A team led by Charles M. Lieber of Harvard has developed a nanowire which is both conductive and photovoltaic. The wire, comprised of silicons, may be ideal for powering various nanoscale devices.
While nanoscale photovoltaics are not a new invention, Lieber's nanowires are both more efficient and more durable than others. The nanowires can convert up to 3.4 percent of received sunlight into electricity, and almost 5 percent in concentrated light. The wires also do not degrade under these conditions the way organic photovoltaics do.

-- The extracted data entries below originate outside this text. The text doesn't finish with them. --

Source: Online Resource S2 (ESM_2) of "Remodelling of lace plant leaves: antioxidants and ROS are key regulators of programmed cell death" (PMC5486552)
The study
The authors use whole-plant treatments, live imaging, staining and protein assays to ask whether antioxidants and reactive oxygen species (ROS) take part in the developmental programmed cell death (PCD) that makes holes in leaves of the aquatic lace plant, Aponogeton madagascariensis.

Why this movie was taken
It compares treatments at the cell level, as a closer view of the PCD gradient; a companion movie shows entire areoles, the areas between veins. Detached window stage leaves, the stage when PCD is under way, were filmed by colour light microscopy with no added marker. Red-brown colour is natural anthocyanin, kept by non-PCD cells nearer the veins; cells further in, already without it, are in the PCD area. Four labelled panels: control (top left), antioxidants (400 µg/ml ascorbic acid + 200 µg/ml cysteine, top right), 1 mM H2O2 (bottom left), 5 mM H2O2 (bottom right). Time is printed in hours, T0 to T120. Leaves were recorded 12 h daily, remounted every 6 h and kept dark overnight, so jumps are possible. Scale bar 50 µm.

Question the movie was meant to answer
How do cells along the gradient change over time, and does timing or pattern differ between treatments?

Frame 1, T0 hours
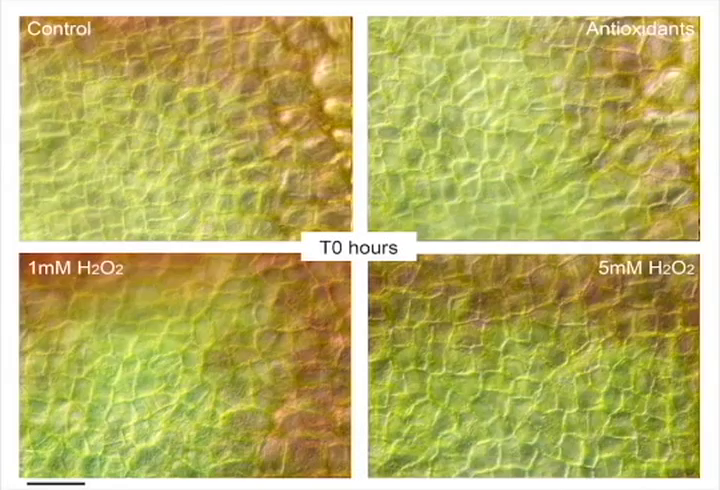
The lace plant leaf is caught partway through sculpting a hole. Within each areole, death starts at the centre and spreads outward, normally stopping a few cell layers short of the veins, so one field holds cells at successive stages. Cells near the veins keep anthocyanin, a vacuolar pigment with antioxidant capacity. Cells further in have already lost it but, from other work on this plant, go on to lose chlorophyll before the tonoplast ruptures, the protoplast collapses and the wall breaks down.

The experiment shifts the redox balance across this gradient. Ascorbate and cysteine should scavenge ROS or support the glutathione pool; added H2O2 could act as a death signal or, at higher dose, as a general oxidant that injures even cells normally spared.

At T0 all four leaves show the gradient: anthocyanin-bearing cells border an inner field whose colour now comes mainly from chlorophyll. That inner tissue is committed to PCD by position, yet its cells still fit together in an unbroken wall mosaic, with no obvious collapsed protoplasts or gap. The boundary is graded, with intermediate cells between. The inner cells look somewhat paler in the antioxidant leaf than in the 5 mM leaf, possibly from differences in stage or lighting, so each leaf is best judged against its own start.

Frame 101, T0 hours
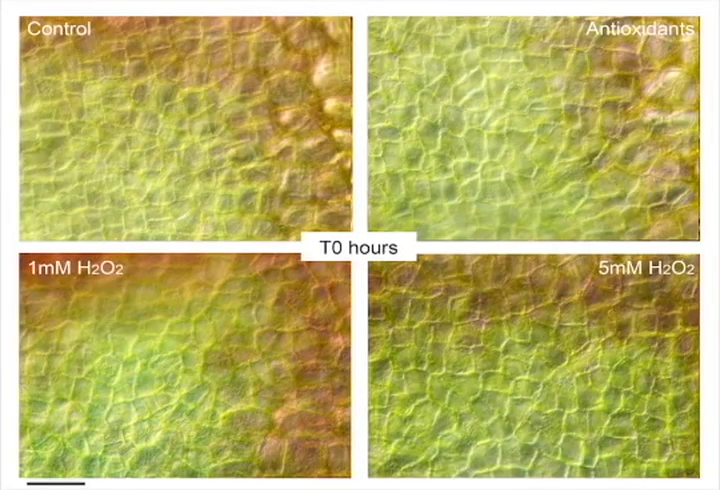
None of the four leaves has visibly moved along the death programme. The same cells keep their anthocyanin beside the same chlorophyll-coloured neighbours, the boundary between them has not shifted, and no protoplast has pulled away from its wall, even in 5 mM H2O2.

The printed time is still T0, so little or no biological time may have passed. The stillness therefore serves as a baseline and cannot show that the cells tolerate peroxide or that antioxidants delay death. Any early redox response, such as catalase and peroxidases breaking down H2O2 or changes in the glutathione pool, would in any case be invisible without a marker. This view can reveal only later consequences: pigment loss, chloroplast breakdown and protoplast collapse.

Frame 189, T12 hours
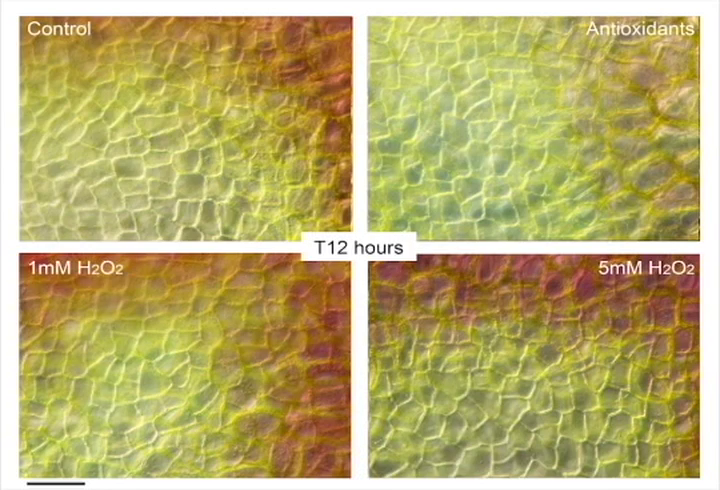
The inner cells of the control leaf are now dismantling their chloroplasts while still structurally whole. Towards the areole centre they have become much paler and more transparent, whereas cells nearer the veins keep chlorophyll, so a second step of the gradient, chlorophyll loss, now follows anthocyanin loss. Both peroxide leaves show a similar but less complete fading, clearest in the innermost 5 mM cells. The antioxidant leaf keeps much of its inner chlorophyll tint, which fits slower progress but does not yet prove it. In all four, walls remain continuous and no protoplast has obviously collapsed, so pigment breakdown comes first.

Near the veins, anthocyanin looks stronger in the control and both peroxide leaves, but not in the antioxidant leaf. Spared cells may be accumulating it, perhaps less so when scavengers are supplied. However, focus, framing and colour balance changed with remounting, so neither pigment amounts nor boundary movement can be measured cell by cell.

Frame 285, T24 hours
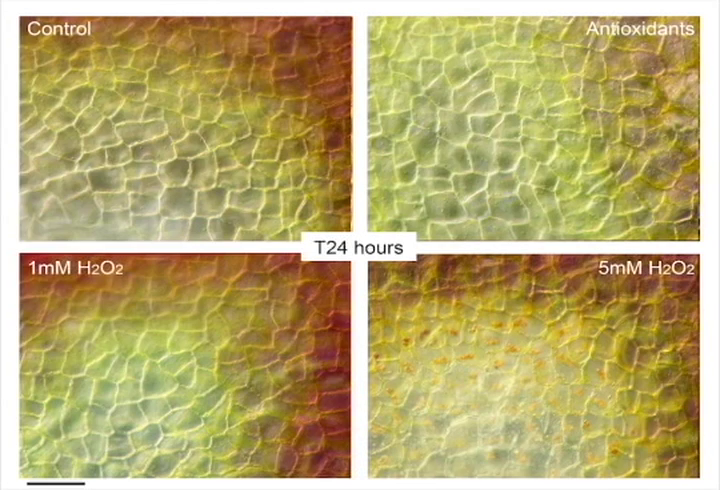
The leaf in 5 mM H2O2 has jumped far ahead in its breakdown. Its inner cells have lost most of their remaining chlorophyll, their wall outlines have become faint, and many now hold small pigmented clumps, typically about 6 µm across in cells of 20 to 25 µm. That is small for a whole shrunken protoplast, so they are probably aggregated plastids with discoloured pigment. In ordinary lace plant PCD, chloroplasts and mitochondria also gather into irregular aggregates in the vacuole (PMC3466136), so clumping alone cannot separate hastened PCD from general oxidative death. The speed probably reflects a dose beyond what catalase and peroxidases can clear. Anthocyanin near the veins looks browner, but focus and lighting could do this. The change fell in an unrecorded gap, so its order is unknown.

The control's innermost cells continue to clear while cells nearer the veins keep their pigment; in the companion view of the whole areole, the very centre is already hazy and buckled. The antioxidant leaf's inner cells have paled modestly but remain intact. The 1 mM leaf still holds chlorophyll and strong anthocyanin, so the lower dose shows no acceleration.

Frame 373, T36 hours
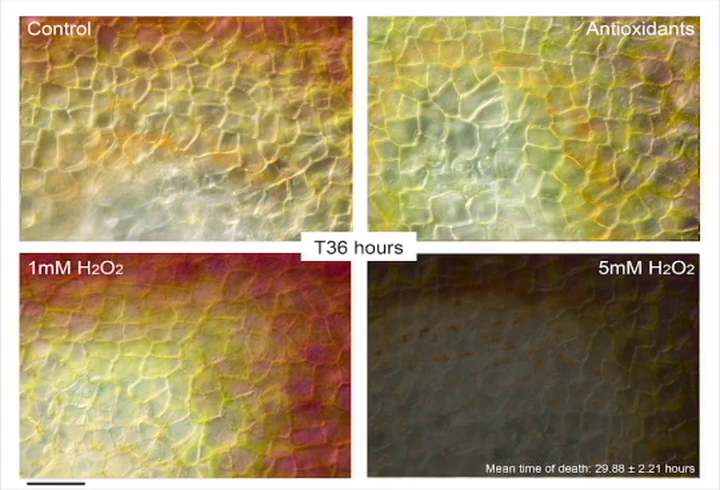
The control leaf now seems to be passing from pigment loss to cell collapse across a wider centre. Its innermost cells have lost almost all chlorophyll and their walls look crumpled, as expected if tonoplast rupture has removed the turgor that held them taut, although rupture itself is not visible and focus also softens here. Orange-tinted cells edge this zone, perhaps because carotenoids or oxidised phenolics remain as chlorophyll goes, and cells beyond stay intact.

The antioxidant leaf has a smaller clear patch whose edge cells keep firm walls, while several central cells already show disordered contents and broken outlines. Scavengers have therefore not stopped clearing, though they may delay collapse. In 1 mM H2O2, inner cells have paled but mostly stay outlined, and cells near the veins hold strong anthocyanin, again without acceleration.

In 5 mM H2O2 the mean time of death is given as 29.88 ± 2.21 h, probably meaning the PCD cells, since recording ran until all of these had died; the dimming is editorial. Many clumps remain in place in an almost colourless inner field, fitting death without tissue removal. Brownish anthocyanin persists near the veins, as expected of cells outside the PCD zone, so it says little about when the inner cells died.

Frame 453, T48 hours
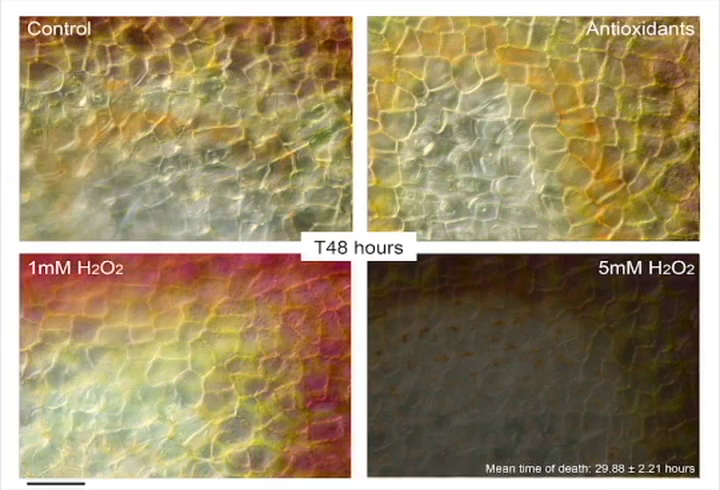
Death in the control leaf has moved outward past the orange-tinted cells, which stayed in place while neighbours on their vein side lost chlorophyll and their walls buckled. The orange tint is therefore not a front moving with the collapse; it probably marks carotenoids or oxidised phenolics left in particular cells. Anthocyanin near the veins has also dulled, perhaps because the detached leaf is failing beyond its normal PCD zone, though framing and lighting changed too.

The antioxidant leaf's innermost cells now have widely crumpled walls and disordered contents, fitting turgor loss after tonoplast rupture. Scavengers have thus not prevented collapse; they may have postponed it, although a younger starting stage could give the same lag. The damage stays within a patch bordered by firm, increasingly orange cells.

In 1 mM H2O2, the inner cells have become nearly colourless and some central outlines are softening, while cells near the veins keep vivid anthocyanin. This leaf now looks the least advanced of the three still followed, perhaps because its antioxidant enzymes cope with this dose. These changes fell in the unrecorded night, and the 5 mM panel repeats its last picture, so it adds no information.

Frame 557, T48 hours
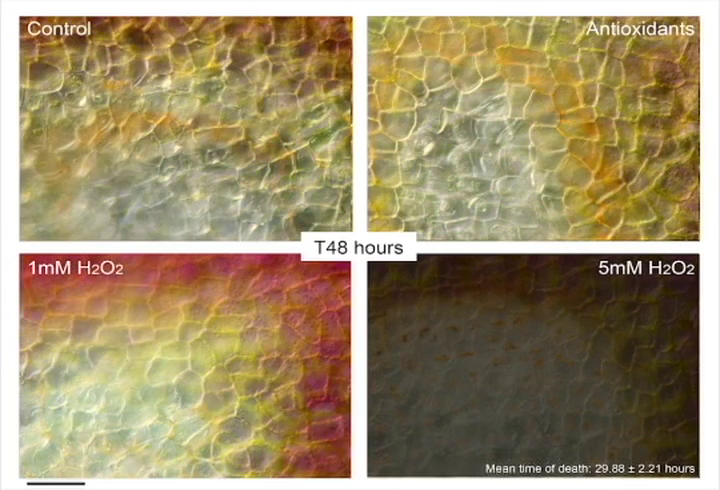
None of the four leaves visibly advances here. In the control, the collapsed inner cells, the orange-tinted cells and the pigmented neighbours nearer the veins keep the same outlines and tint. In the antioxidant leaf, the crumpled patch gains no new cells from its firm orange border. The 1 mM H2O2 cells neither fade further nor lose their anthocyanin.

The same T48 view is being held, so probably no biological time has passed. The stillness therefore cannot show that death has reached its normal limit near the veins, that 1 mM peroxide is being tolerated, or that the contrasts between leaves are stable. What can be compared is the state at this single time: widespread inner buckling in the control and antioxidant leaves, against paler but mostly outlined cells in 1 mM.

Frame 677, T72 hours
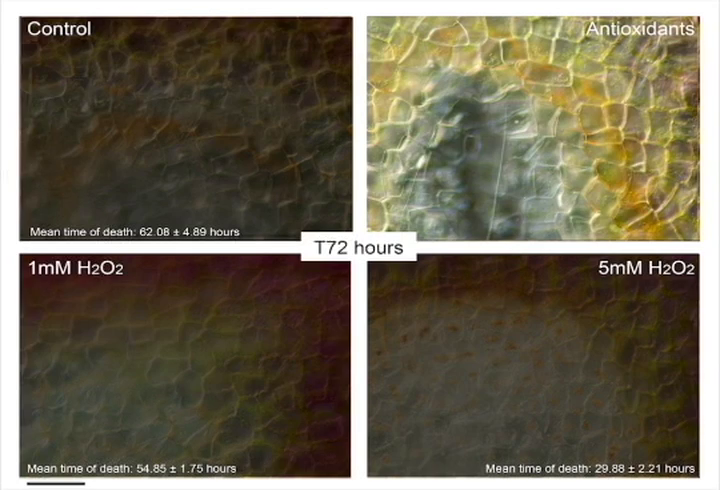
The antioxidant leaf is the only one whose PCD cells are not yet reported dead, and its PCD zone has moved from crumpled cells towards loss of tissue integrity. At the areole centre, cells that were still outlined at T48 have merged into a sunken, disordered patch, with a straight line that may be a fold or an early tear. Turgor loss followed by wall weakening could explain this, but no open hole is certain. Collapse has deepened more than it has spread: clear, mostly outlined cells and firm orange-tinted cells still border the patch. In the companion view of the whole areole, the same border cells on opposite sides of the patch lie about 14% farther apart than at T48, against about 10% for the veins, so the weakened centre may be giving way as the tissue widens. The change fell in an unrecorded gap.

The other panels are dimmed and show no clear further step: 5 mM and 1 mM repeat their last views, and the control shows the same orange cells among the same buckled walls. Mean death times are 62.08 ± 4.89 h for control and 54.85 ± 1.75 h for 1 mM H2O2, probably for PCD cells. The vivid anthocyanin in 1 mM lay in cells nearer the veins, so it was no guide to survival of the PCD cells.

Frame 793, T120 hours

The wire itself, like traditional amorphous silicon solar cells, uses three types of silicon. A core doped with B2H6 is first grown, then covered with a layer of pure silicon. A third layer, doped with PH3 follows, after which the wire is coated with a protective mask. This layering creates an electric field between the core and the outer silicon layer, with the pure silicon acting as a resistor. Photons striking the wire create electricity and holes in in the neutral layer, which then separate into the core and outer layer.
While the core of the wire is a single crystal, the outer layers are nanocrystalline. Lieber believes the nanocrystalline structure is the key to the the wire's enhanced absorption properties over that of single-crystal materials.
To gather electricity from the wires, the outer layers are first etched away to expose the core. Then, using lithography, metallic contacts are laid down and attached to the exposed wire.
The cells, Lieber says, are not ready for commercial application. Typical commercial solar cells have an efficiency of 12 to 18 percent, compared to the nanowire's 3.4 percent. Lieber plans to research ways to boost the efficiency of the wire, targeting a 10 to 15 percent yield. Even at these levels, the low production cost could make them viable in larger applications.
“It will have to be unique to be an economically viable application, some place where you want durability and flexibility, where if it gets destroyed, people don't care,” said Lieber.
The nanowires have already been used to power various electronics, including a nanoelectronic pH sensor and a cancer detector.